* _Aim of the task_: Return every line of the records below verbatim, with no pictures in the copy.

* _Supplied entries_:

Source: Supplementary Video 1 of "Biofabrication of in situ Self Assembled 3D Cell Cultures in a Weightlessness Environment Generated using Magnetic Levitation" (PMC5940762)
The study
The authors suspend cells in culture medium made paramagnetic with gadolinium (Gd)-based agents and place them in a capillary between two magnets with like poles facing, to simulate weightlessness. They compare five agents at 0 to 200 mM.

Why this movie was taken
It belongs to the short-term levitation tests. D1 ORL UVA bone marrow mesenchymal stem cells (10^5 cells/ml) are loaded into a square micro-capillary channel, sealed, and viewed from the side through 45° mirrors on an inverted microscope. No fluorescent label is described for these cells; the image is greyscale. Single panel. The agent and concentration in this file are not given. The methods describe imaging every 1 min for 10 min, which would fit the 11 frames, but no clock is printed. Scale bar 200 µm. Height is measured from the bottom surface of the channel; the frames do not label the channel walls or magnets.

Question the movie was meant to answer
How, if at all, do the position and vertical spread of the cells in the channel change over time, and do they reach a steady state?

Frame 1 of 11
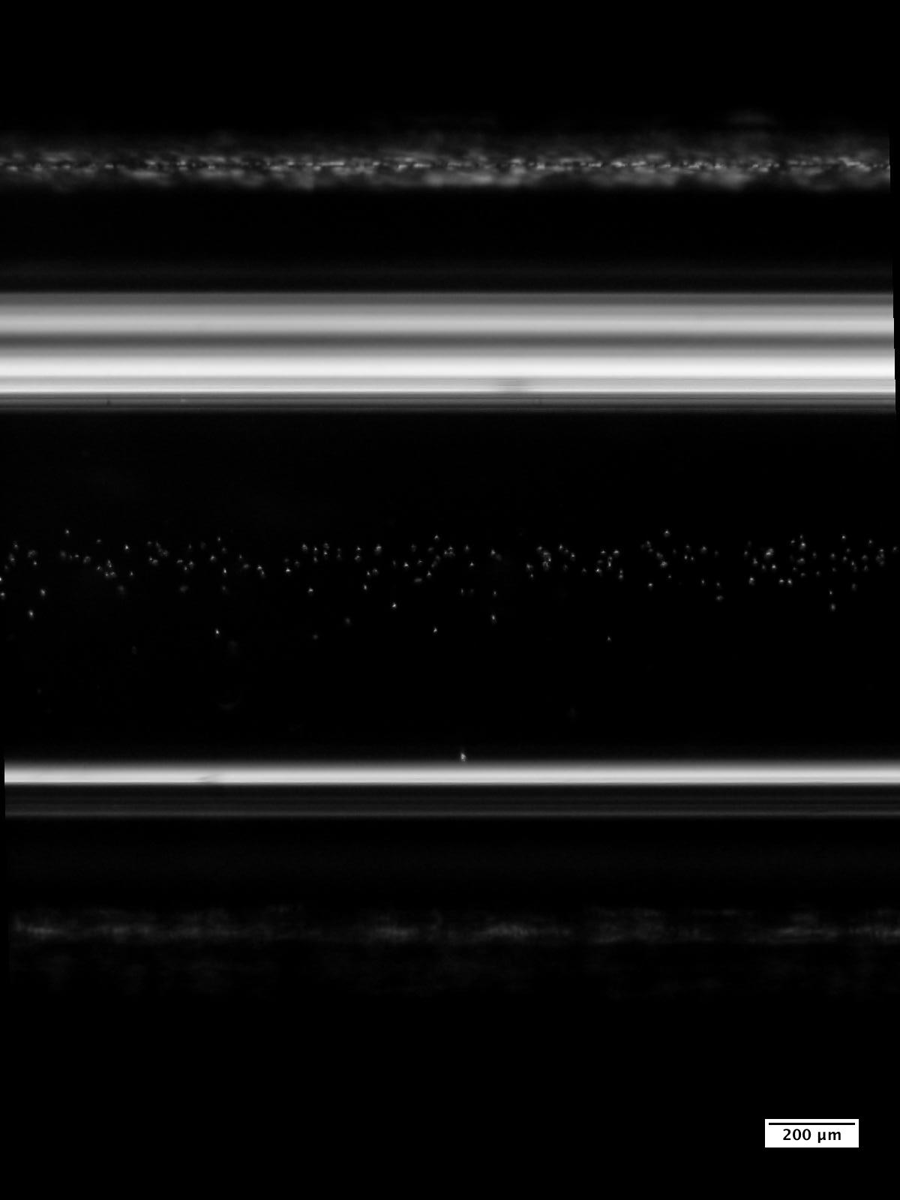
Suspended D1 mesenchymal stem cells are being pushed by a magnetic field toward the height where their effective weight is cancelled. The cells are diamagnetic and slightly denser than medium. The Gd agent makes the medium paramagnetic, so medium is drawn toward the strong field near each magnet and displaces cells toward the weak-field region between the like poles. Each cell should settle where this magnetic push balances gravity minus buoyancy; in other work with like-pole magnets a denser object sits lower, and more Gd raises the level and narrows the height range (PMC4550410). This positioning is passive physics, needing no motility, but it reads out single-cell density, which depends on water content, composition and membrane integrity. The movie tests whether the population is still moving toward that balance.

Sorting has evidently begun before this frame: rather than filling the channel, most cells form a loose layer roughly 150 µm deep, centred about 500 µm above the floor by the scale bar. Individual cells remain mostly separate. The layer trails off downward, with scattered cells beneath it and almost none above. These stragglers could be cells still rising or denser, perhaps damaged, cells; one frame cannot distinguish them. One bright particle hangs at the upper edge of the bright line that marks the floor, probably a dense cell or debris near the end of its fall.

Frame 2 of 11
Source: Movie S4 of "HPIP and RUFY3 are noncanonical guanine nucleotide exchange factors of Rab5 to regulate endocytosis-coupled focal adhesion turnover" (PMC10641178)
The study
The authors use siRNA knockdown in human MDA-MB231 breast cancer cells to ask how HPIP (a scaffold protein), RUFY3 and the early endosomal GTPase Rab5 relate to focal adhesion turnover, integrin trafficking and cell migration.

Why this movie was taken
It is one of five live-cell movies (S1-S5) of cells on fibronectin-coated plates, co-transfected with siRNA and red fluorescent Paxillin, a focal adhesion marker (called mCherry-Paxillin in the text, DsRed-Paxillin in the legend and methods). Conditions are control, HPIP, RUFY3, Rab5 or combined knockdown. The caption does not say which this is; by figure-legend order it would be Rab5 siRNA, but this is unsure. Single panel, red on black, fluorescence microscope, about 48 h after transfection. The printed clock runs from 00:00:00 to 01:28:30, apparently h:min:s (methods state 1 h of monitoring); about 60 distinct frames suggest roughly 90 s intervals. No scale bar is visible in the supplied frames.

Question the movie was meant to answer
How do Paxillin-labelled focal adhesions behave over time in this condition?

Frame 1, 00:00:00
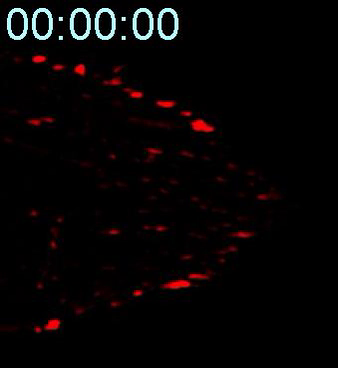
This breast cancer cell holds onto fibronectin through focal adhesions, where clustered integrins bind the matrix outside and are coupled inside to actin through talin, vinculin and the scaffold Paxillin. Tagged Paxillin therefore reports where adhesions exist and roughly how much of the protein each has recruited. In migrating cells generally, small adhesions form behind the advancing edge, and those under actomyosin pull enlarge and elongate. They must later disassemble, partly through integrin endocytosis, with Rab5 directing internalised receptors into early endosomes for sorting and recycling. The experiment asks whether adhesions still turn over when part of the HPIP-RUFY3-Rab5 set is depleted; this cell may be the Rab5 knockdown, but that is unconfirmed.

At the start the cell is well spread, with a broad, tapering region outlined by its adhesions. The largest, most Paxillin-rich plaques line its two flanks, while smaller, fainter ones are scattered beneath the interior and near the tip. Many are elongated roughly along the axis of the taper, which suggests stress fibres pull them in that direction, though actin is unlabelled. The strong flank plaques are probably mature and the faint dots either young or dissolving. One frame cannot separate these, nor show whether the tip is advancing; lifetimes and sliding will.

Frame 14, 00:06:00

* _Exercise result_:
Source: Supplementary Video 1 of "Biofabrication of in situ Self Assembled 3D Cell Cultures in a Weightlessness Environment Generated using Magnetic Levitation" (PMC5940762)
The study
The authors suspend cells in culture medium made paramagnetic with gadolinium (Gd)-based agents and place them in a capillary between two magnets with like poles facing, to simulate weightlessness. They compare five agents at 0 to 200 mM.

Why this movie was taken
It belongs to the short-term levitation tests. D1 ORL UVA bone marrow mesenchymal stem cells (10^5 cells/ml) are loaded into a square micro-capillary channel, sealed, and viewed from the side through 45° mirrors on an inverted microscope. No fluorescent label is described for these cells; the image is greyscale. Single panel. The agent and concentration in this file are not given. The methods describe imaging every 1 min for 10 min, which would fit the 11 frames, but no clock is printed. Scale bar 200 µm. Height is measured from the bottom surface of the channel; the frames do not label the channel walls or magnets.

Question the movie was meant to answer
How, if at all, do the position and vertical spread of the cells in the channel change over time, and do they reach a steady state?

Frame 1 of 11
Suspended D1 mesenchymal stem cells are being pushed by a magnetic field toward the height where their effective weight is cancelled. The cells are diamagnetic and slightly denser than medium. The Gd agent makes the medium paramagnetic, so medium is drawn toward the strong field near each magnet and displaces cells toward the weak-field region between the like poles. Each cell should settle where this magnetic push balances gravity minus buoyancy; in other work with like-pole magnets a denser object sits lower, and more Gd raises the level and narrows the height range (PMC4550410). This positioning is passive physics, needing no motility, but it reads out single-cell density, which depends on water content, composition and membrane integrity. The movie tests whether the population is still moving toward that balance.

Sorting has evidently begun before this frame: rather than filling the channel, most cells form a loose layer roughly 150 µm deep, centred about 500 µm above the floor by the scale bar. Individual cells remain mostly separate. The layer trails off downward, with scattered cells beneath it and almost none above. These stragglers could be cells still rising or denser, perhaps damaged, cells; one frame cannot distinguish them. One bright particle hangs at the upper edge of the bright line that marks the floor, probably a dense cell or debris near the end of its fall.

Frame 2 of 11
Source: Movie S4 of "HPIP and RUFY3 are noncanonical guanine nucleotide exchange factors of Rab5 to regulate endocytosis-coupled focal adhesion turnover" (PMC10641178)
The study
The authors use siRNA knockdown in human MDA-MB231 breast cancer cells to ask how HPIP (a scaffold protein), RUFY3 and the early endosomal GTPase Rab5 relate to focal adhesion turnover, integrin trafficking and cell migration.

Why this movie was taken
It is one of five live-cell movies (S1-S5) of cells on fibronectin-coated plates, co-transfected with siRNA and red fluorescent Paxillin, a focal adhesion marker (called mCherry-Paxillin in the text, DsRed-Paxillin in the legend and methods). Conditions are control, HPIP, RUFY3, Rab5 or combined knockdown. The caption does not say which this is; by figure-legend order it would be Rab5 siRNA, but this is unsure. Single panel, red on black, fluorescence microscope, about 48 h after transfection. The printed clock runs from 00:00:00 to 01:28:30, apparently h:min:s (methods state 1 h of monitoring); about 60 distinct frames suggest roughly 90 s intervals. No scale bar is visible in the supplied frames.

Question the movie was meant to answer
How do Paxillin-labelled focal adhesions behave over time in this condition?

Frame 1, 00:00:00
This breast cancer cell holds onto fibronectin through focal adhesions, where clustered integrins bind the matrix outside and are coupled inside to actin through talin, vinculin and the scaffold Paxillin. Tagged Paxillin therefore reports where adhesions exist and roughly how much of the protein each has recruited. In migrating cells generally, small adhesions form behind the advancing edge, and those under actomyosin pull enlarge and elongate. They must later disassemble, partly through integrin endocytosis, with Rab5 directing internalised receptors into early endosomes for sorting and recycling. The experiment asks whether adhesions still turn over when part of the HPIP-RUFY3-Rab5 set is depleted; this cell may be the Rab5 knockdown, but that is unconfirmed.

At the start the cell is well spread, with a broad, tapering region outlined by its adhesions. The largest, most Paxillin-rich plaques line its two flanks, while smaller, fainter ones are scattered beneath the interior and near the tip. Many are elongated roughly along the axis of the taper, which suggests stress fibres pull them in that direction, though actin is unlabelled. The strong flank plaques are probably mature and the faint dots either young or dissolving. One frame cannot separate these, nor show whether the tip is advancing; lifetimes and sliding will.

Frame 14, 00:06:00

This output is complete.